Ayrıca ocak ayındaki Ankara ziyaretini anımsatan Kallas, burada “TBMM Başkanı Numan Kurtulmuş’la insan hakları hususlarını ele aldığını” söyledi. Kallas, “Elbette bu bizim için büyük kaygı kaynağıdır. Lakin insan hakları konusunda yapabileceğimiz tek şey, bu mevzuları gündeme getirmek; aday ve ortak ülkelerimizin hakikat istikamette ilerlemediklerine dikkatini çekmek” tabirlerini kullandı.

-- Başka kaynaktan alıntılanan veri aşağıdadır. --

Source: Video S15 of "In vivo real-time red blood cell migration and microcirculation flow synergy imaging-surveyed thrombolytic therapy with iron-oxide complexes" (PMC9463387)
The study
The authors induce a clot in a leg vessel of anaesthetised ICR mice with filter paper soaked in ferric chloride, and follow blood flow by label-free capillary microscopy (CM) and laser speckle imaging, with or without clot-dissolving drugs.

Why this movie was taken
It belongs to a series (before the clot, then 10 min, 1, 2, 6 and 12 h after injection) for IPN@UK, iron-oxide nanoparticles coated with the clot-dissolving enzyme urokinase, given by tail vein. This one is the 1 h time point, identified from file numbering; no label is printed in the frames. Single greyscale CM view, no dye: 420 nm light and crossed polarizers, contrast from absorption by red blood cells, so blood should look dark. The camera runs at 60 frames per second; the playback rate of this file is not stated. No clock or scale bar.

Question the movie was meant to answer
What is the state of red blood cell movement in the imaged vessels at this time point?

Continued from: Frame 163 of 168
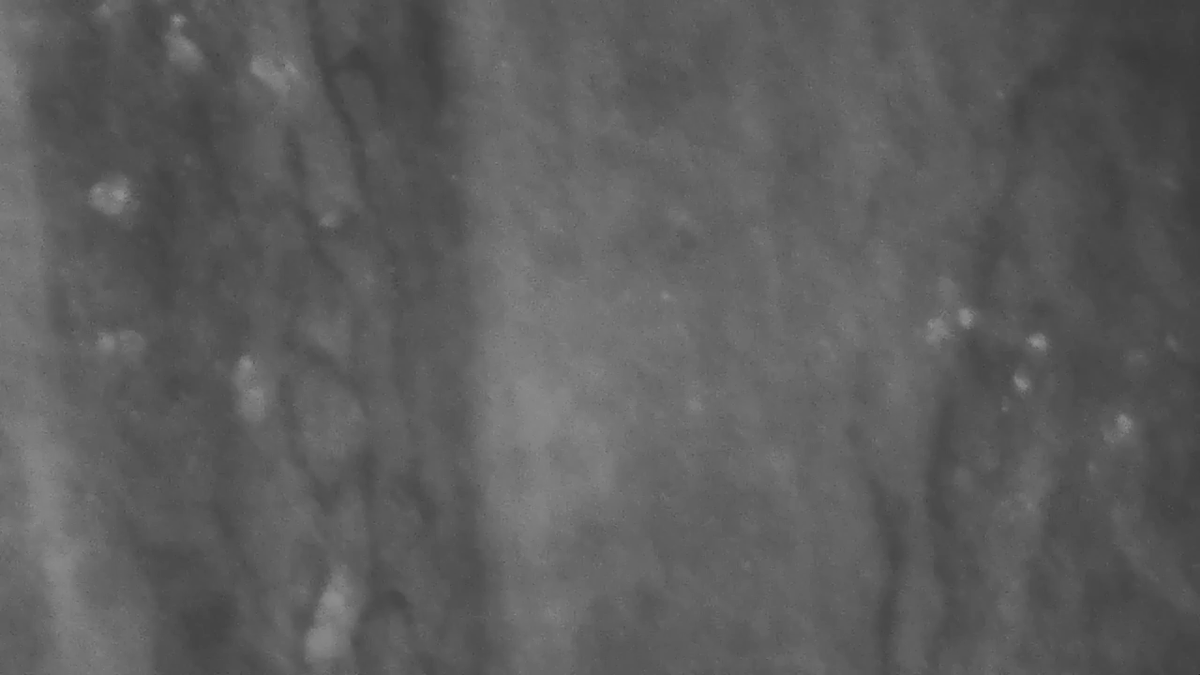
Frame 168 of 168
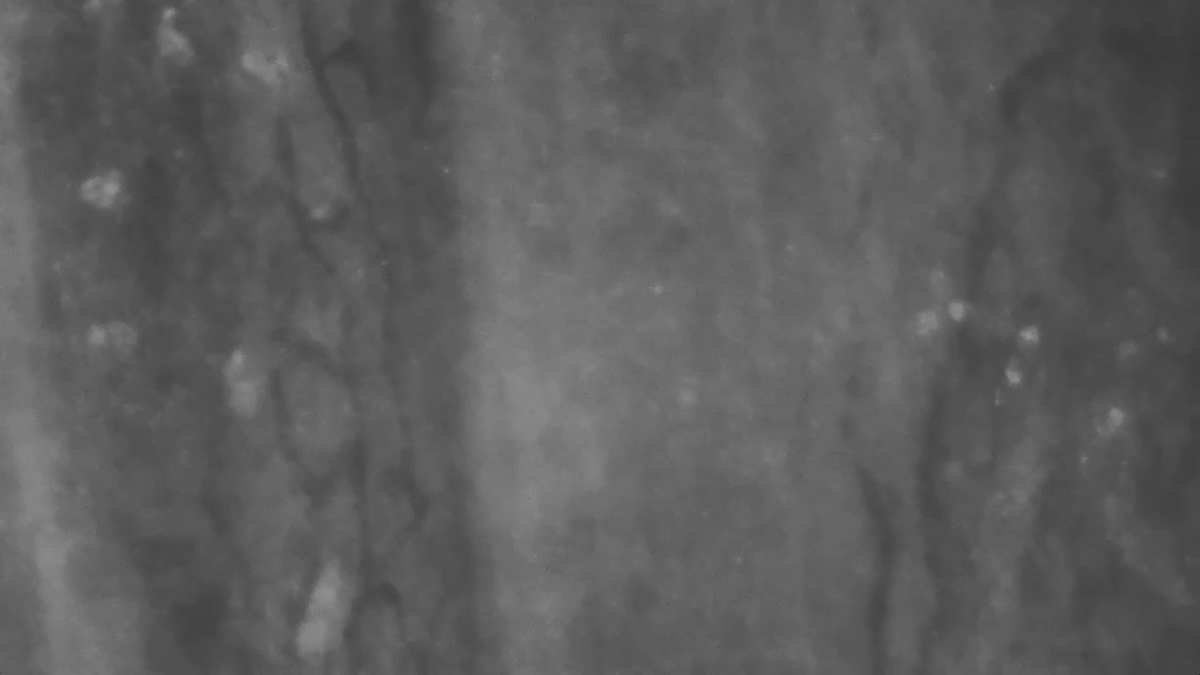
The limb tissue finishes settling along the vessels, then drifts mainly across them, and the red cells still show no transport of their own. Up to about frame 165 the remaining shift is mostly lengthwise; by frames 166-168 it is mostly sideways. Surface spots and both small vessels share it, so this is bulk movement, perhaps the tail of a breath or twitch.

As the slide dies away, the fine vessel beyond its side branch regains a dark, traceable course, and the network and far-side bend sharpen along with the surface spots. Its faintness at frame 163 was therefore blur, not red cell loss. No gap or dense segment leaves the junctions.

If every camera frame is included, the movie covers about 2.8 s. Throughout, the small vessels appear to hold red cells without resolved flow, which modestly favours stalled or very slow blood; a fast, even column remains possible. One hour after IPN@UK, reperfusion is not demonstrated here, and judging urokinase's effect needs the pre-clot and other time points.

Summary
Red cells in the mouse leg's vessels absorb 420 nm light, so a lumen holding blood looks dark. Ferric chloride clots block vessels with fibrin, platelets and trapped cells; urokinase should generate plasmin to dissolve the fibrin. Darkness shows blood is present, while flow needs a pattern moving relative to the tissue.

If all frames were kept at 60 per second, the movie lasts about 2.8 s. The limb swung across the vessels until about frame 10 (0.15 s), returned by frame 25 (0.4 s), swung out again until about frame 80 (1.3 s), and came back just past its start by frame 168. It also drifted lengthwise without returning. Rests near frames 75-96 (1.25-1.6 s) and 118-131 (1.95-2.2 s) separated faster steps, including a lengthwise slide that began near frame 159 (2.6 s). Breathing probably contributes, but the turns and steps were irregular. The fine vessel, its side branch, the thin network and the far-side vessel moved with the tissue. Their fading and sharpening followed blur, with no visible filling or emptying.

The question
The movie answers this partly. The small vessels appear to contain red cells, but no cell, gap or dense segment moved along them relative to the tissue. The two rests are the best evidence: with tissue motion removed, the vessels vary about as little as the tissue beside them, and the uneven darkness along the fine vessel is nearly the same at frames 85 and 125. The treatment group's pre-clot recording (Video 13) shows what visible flow looks like: trains of red cells separated by gaps advance frame by frame through several fine vessels. Nothing like that occurs here, which favours stalled or very slow blood. Some continuous dark vessels in that recording also show no moving pattern, however, so a fast, evenly packed column remains possible. The broad band, whose identity as a vessel is uncertain, gives no flow reading. Reperfusion at 1 h is therefore not demonstrated, and urokinase's effect cannot be judged from this field alone.

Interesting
First, the thin vessels branch and seem to form loops over the band (frames 60, 113 and 168). They could be superficial microvessels offering a bypass around the clot. I am fairly confident of the branching, but not of the bypass role. A plasma tracer with focal stacks would show connections and flow direction.

Second, the fine vessels are darker than most of the broad band, although one strip of the band near the side branch is just as dark. They may lie shallower, or stasis may have packed their red cells; alternatively, the band may not be a vessel. Confidence is high for the contrast, low for its cause. Laser speckle imaging of the same field, a second wavelength and a pre-clot view of the same vessels would help.

Third, limb motion combines sideways swings that reverse at least three times with one-way lengthwise drift. Breathing plus slow postural relaxation could explain this, with moderate confidence that more than one component exists. Synchronised respiration and ECG recording would test it.

Türkiye’deki muhalefetle temasları olup olmadığı sorulduğunda Kallas, “Türkiye’deyken sivil toplumla görüştüm” dedi.
Ardından kelamı alan devralan AB’nin Türkiye Delegasyon Başkanı Büyükelçi Büyükelçi Thomas Ossowski ise “Delegasyon olarak CHP Genel Başkanı Özgür Özel ile sistemli diyalog halindeyiz ve İmamoğlu tutuklanmadan evvel onunla da yakın temas halindeydik. Münasebetiyle elbette delegasyon olarak muhalefetle de yakın temas halindeyiz” dedi.
“TÜRKİYE GÜVENLİK AKTÖRÜ”
Öte yandan Türkiye’nin Avrupa güvenlik mimarisindeki rolüne ve ABD’de Trump idaresi ile yaşanan paradigma değişiminin Ankara ile münasebetlere yönelik tesirini kıymetlendiren Kallas, 2030’a kadar AB’nin savunma alanındaki hazırlığını güçlendirme maksadı taşıyan 800 milyar Avroluk “Avrupa’yı tekrar silahlandır (reArm Europe)” programına atıf yaptı. “Bu program, AB’nin hem Türkiye üzere ortaklarıyla işbirliği için kaynak hem de kendi savunma sanayimizi güçlendirme manasına geliyor” dedi.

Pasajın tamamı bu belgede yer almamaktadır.